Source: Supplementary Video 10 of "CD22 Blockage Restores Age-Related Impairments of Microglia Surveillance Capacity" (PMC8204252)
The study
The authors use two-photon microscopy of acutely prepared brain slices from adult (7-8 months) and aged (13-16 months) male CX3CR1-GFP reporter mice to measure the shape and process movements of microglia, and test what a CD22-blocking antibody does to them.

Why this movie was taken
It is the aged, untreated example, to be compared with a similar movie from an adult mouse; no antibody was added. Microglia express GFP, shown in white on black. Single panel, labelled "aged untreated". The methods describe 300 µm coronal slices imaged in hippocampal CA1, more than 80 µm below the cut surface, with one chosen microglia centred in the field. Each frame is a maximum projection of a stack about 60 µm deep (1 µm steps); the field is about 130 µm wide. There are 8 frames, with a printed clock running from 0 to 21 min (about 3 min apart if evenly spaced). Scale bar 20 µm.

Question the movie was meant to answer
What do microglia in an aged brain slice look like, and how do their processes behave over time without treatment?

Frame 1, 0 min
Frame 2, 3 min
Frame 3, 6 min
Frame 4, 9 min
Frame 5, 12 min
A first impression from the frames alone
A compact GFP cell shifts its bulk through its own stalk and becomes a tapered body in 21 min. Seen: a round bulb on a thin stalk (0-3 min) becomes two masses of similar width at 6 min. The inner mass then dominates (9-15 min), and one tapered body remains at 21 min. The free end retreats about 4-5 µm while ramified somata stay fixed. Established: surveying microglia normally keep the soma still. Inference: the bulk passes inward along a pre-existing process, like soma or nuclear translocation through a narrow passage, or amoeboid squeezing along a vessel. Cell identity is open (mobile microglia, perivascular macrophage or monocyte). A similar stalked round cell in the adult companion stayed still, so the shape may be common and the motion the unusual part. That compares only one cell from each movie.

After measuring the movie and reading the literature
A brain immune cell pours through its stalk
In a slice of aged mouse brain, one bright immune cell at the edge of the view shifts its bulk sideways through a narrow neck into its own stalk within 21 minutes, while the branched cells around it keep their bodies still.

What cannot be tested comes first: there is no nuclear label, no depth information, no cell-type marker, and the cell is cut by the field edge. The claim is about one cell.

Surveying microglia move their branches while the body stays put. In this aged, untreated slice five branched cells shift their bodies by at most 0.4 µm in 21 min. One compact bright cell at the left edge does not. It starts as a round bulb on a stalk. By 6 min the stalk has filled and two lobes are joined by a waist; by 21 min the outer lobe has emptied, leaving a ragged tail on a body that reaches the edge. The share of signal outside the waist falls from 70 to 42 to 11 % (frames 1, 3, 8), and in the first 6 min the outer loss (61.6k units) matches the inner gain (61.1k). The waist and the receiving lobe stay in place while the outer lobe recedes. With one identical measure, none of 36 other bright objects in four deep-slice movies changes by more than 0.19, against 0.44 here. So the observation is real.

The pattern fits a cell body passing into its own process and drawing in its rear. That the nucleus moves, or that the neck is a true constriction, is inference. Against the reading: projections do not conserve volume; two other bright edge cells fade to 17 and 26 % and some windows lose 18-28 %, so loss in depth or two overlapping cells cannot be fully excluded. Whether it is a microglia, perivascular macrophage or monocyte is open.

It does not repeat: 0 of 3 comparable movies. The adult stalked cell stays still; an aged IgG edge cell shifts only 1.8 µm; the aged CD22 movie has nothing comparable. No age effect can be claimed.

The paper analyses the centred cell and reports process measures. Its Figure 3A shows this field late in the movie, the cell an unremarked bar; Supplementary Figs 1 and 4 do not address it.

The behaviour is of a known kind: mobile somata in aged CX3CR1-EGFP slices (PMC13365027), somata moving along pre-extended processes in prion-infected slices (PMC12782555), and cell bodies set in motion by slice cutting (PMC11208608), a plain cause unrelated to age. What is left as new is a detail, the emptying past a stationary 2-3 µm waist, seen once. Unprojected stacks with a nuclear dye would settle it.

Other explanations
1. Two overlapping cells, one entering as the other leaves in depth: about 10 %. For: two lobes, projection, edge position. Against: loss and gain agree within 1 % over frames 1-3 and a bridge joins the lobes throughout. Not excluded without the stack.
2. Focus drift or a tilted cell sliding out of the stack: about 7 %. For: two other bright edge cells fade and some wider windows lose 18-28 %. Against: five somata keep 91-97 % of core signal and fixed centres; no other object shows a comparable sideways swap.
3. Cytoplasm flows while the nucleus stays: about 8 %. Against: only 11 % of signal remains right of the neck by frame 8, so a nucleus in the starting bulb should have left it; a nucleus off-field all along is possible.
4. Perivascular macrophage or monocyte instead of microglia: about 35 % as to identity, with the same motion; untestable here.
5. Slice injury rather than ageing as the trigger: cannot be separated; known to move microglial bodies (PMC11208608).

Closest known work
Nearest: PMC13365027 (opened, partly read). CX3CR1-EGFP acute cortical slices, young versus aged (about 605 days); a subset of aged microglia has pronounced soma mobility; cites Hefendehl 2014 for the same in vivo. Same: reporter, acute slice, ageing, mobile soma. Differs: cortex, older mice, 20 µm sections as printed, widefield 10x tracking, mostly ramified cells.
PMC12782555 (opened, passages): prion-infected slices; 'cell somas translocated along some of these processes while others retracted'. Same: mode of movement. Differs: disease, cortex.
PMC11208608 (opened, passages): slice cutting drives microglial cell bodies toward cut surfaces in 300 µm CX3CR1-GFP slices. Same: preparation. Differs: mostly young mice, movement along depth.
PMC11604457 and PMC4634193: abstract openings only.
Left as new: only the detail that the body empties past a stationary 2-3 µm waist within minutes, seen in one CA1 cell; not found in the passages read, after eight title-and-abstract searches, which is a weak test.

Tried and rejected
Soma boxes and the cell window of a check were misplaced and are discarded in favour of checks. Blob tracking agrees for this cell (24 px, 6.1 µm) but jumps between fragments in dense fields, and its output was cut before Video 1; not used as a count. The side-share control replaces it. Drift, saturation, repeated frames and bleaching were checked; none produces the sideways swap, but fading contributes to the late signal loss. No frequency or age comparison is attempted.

++++++

What is needed is a full, exact copy of the records.

Source: Supplementary Video 10 of "CD22 Blockage Restores Age-Related Impairments of Microglia Surveillance Capacity" (PMC8204252)
The study
The authors use two-photon microscopy of acutely prepared brain slices from adult (7-8 months) and aged (13-16 months) male CX3CR1-GFP reporter mice to measure the shape and process movements of microglia, and test what a CD22-blocking antibody does to them.

Why this movie was taken
It is the aged, untreated example, to be compared with a similar movie from an adult mouse; no antibody was added. Microglia express GFP, shown in white on black. Single panel, labelled "aged untreated". The methods describe 300 µm coronal slices imaged in hippocampal CA1, more than 80 µm below the cut surface, with one chosen microglia centred in the field. Each frame is a maximum projection of a stack about 60 µm deep (1 µm steps); the field is about 130 µm wide. There are 8 frames, with a printed clock running from 0 to 21 min (about 3 min apart if evenly spaced). Scale bar 20 µm.

Question the movie was meant to answer
What do microglia in an aged brain slice look like, and how do their processes behave over time without treatment?

Frame 1, 0 min
Frame 2, 3 min
Frame 3, 6 min
Frame 4, 9 min
Frame 5, 12 min
A first impression from the frames alone
A compact GFP cell shifts its bulk through its own stalk and becomes a tapered body in 21 min. Seen: a round bulb on a thin stalk (0-3 min) becomes two masses of similar width at 6 min. The inner mass then dominates (9-15 min), and one tapered body remains at 21 min. The free end retreats about 4-5 µm while ramified somata stay fixed. Established: surveying microglia normally keep the soma still. Inference: the bulk passes inward along a pre-existing process, like soma or nuclear translocation through a narrow passage, or amoeboid squeezing along a vessel. Cell identity is open (mobile microglia, perivascular macrophage or monocyte). A similar stalked round cell in the adult companion stayed still, so the shape may be common and the motion the unusual part. That compares only one cell from each movie.

After measuring the movie and reading the literature
A brain immune cell pours through its stalk
In a slice of aged mouse brain, one bright immune cell at the edge of the view shifts its bulk sideways through a narrow neck into its own stalk within 21 minutes, while the branched cells around it keep their bodies still.

What cannot be tested comes first: there is no nuclear label, no depth information, no cell-type marker, and the cell is cut by the field edge. The claim is about one cell.

Surveying microglia move their branches while the body stays put. In this aged, untreated slice five branched cells shift their bodies by at most 0.4 µm in 21 min. One compact bright cell at the left edge does not. It starts as a round bulb on a stalk. By 6 min the stalk has filled and two lobes are joined by a waist; by 21 min the outer lobe has emptied, leaving a ragged tail on a body that reaches the edge. The share of signal outside the waist falls from 70 to 42 to 11 % (frames 1, 3, 8), and in the first 6 min the outer loss (61.6k units) matches the inner gain (61.1k). The waist and the receiving lobe stay in place while the outer lobe recedes. With one identical measure, none of 36 other bright objects in four deep-slice movies changes by more than 0.19, against 0.44 here. So the observation is real.

The pattern fits a cell body passing into its own process and drawing in its rear. That the nucleus moves, or that the neck is a true constriction, is inference. Against the reading: projections do not conserve volume; two other bright edge cells fade to 17 and 26 % and some windows lose 18-28 %, so loss in depth or two overlapping cells cannot be fully excluded. Whether it is a microglia, perivascular macrophage or monocyte is open.

It does not repeat: 0 of 3 comparable movies. The adult stalked cell stays still; an aged IgG edge cell shifts only 1.8 µm; the aged CD22 movie has nothing comparable. No age effect can be claimed.

The paper analyses the centred cell and reports process measures. Its Figure 3A shows this field late in the movie, the cell an unremarked bar; Supplementary Figs 1 and 4 do not address it.

The behaviour is of a known kind: mobile somata in aged CX3CR1-EGFP slices (PMC13365027), somata moving along pre-extended processes in prion-infected slices (PMC12782555), and cell bodies set in motion by slice cutting (PMC11208608), a plain cause unrelated to age. What is left as new is a detail, the emptying past a stationary 2-3 µm waist, seen once. Unprojected stacks with a nuclear dye would settle it.

Other explanations
1. Two overlapping cells, one entering as the other leaves in depth: about 10 %. For: two lobes, projection, edge position. Against: loss and gain agree within 1 % over frames 1-3 and a bridge joins the lobes throughout. Not excluded without the stack.
2. Focus drift or a tilted cell sliding out of the stack: about 7 %. For: two other bright edge cells fade and some wider windows lose 18-28 %. Against: five somata keep 91-97 % of core signal and fixed centres; no other object shows a comparable sideways swap.
3. Cytoplasm flows while the nucleus stays: about 8 %. Against: only 11 % of signal remains right of the neck by frame 8, so a nucleus in the starting bulb should have left it; a nucleus off-field all along is possible.
4. Perivascular macrophage or monocyte instead of microglia: about 35 % as to identity, with the same motion; untestable here.
5. Slice injury rather than ageing as the trigger: cannot be separated; known to move microglial bodies (PMC11208608).

Closest known work
Nearest: PMC13365027 (opened, partly read). CX3CR1-EGFP acute cortical slices, young versus aged (about 605 days); a subset of aged microglia has pronounced soma mobility; cites Hefendehl 2014 for the same in vivo. Same: reporter, acute slice, ageing, mobile soma. Differs: cortex, older mice, 20 µm sections as printed, widefield 10x tracking, mostly ramified cells.
PMC12782555 (opened, passages): prion-infected slices; 'cell somas translocated along some of these processes while others retracted'. Same: mode of movement. Differs: disease, cortex.
PMC11208608 (opened, passages): slice cutting drives microglial cell bodies toward cut surfaces in 300 µm CX3CR1-GFP slices. Same: preparation. Differs: mostly young mice, movement along depth.
PMC11604457 and PMC4634193: abstract openings only.
Left as new: only the detail that the body empties past a stationary 2-3 µm waist within minutes, seen in one CA1 cell; not found in the passages read, after eight title-and-abstract searches, which is a weak test.

Tried and rejected
Soma boxes and the cell window of a check were misplaced and are discarded in favour of checks. Blob tracking agrees for this cell (24 px, 6.1 µm) but jumps between fragments in dense fields, and its output was cut before Video 1; not used as a count. The side-share control replaces it. Drift, saturation, repeated frames and bleaching were checked; none produces the sideways swap, but fading contributes to the late signal loss. No frequency or age comparison is attempted.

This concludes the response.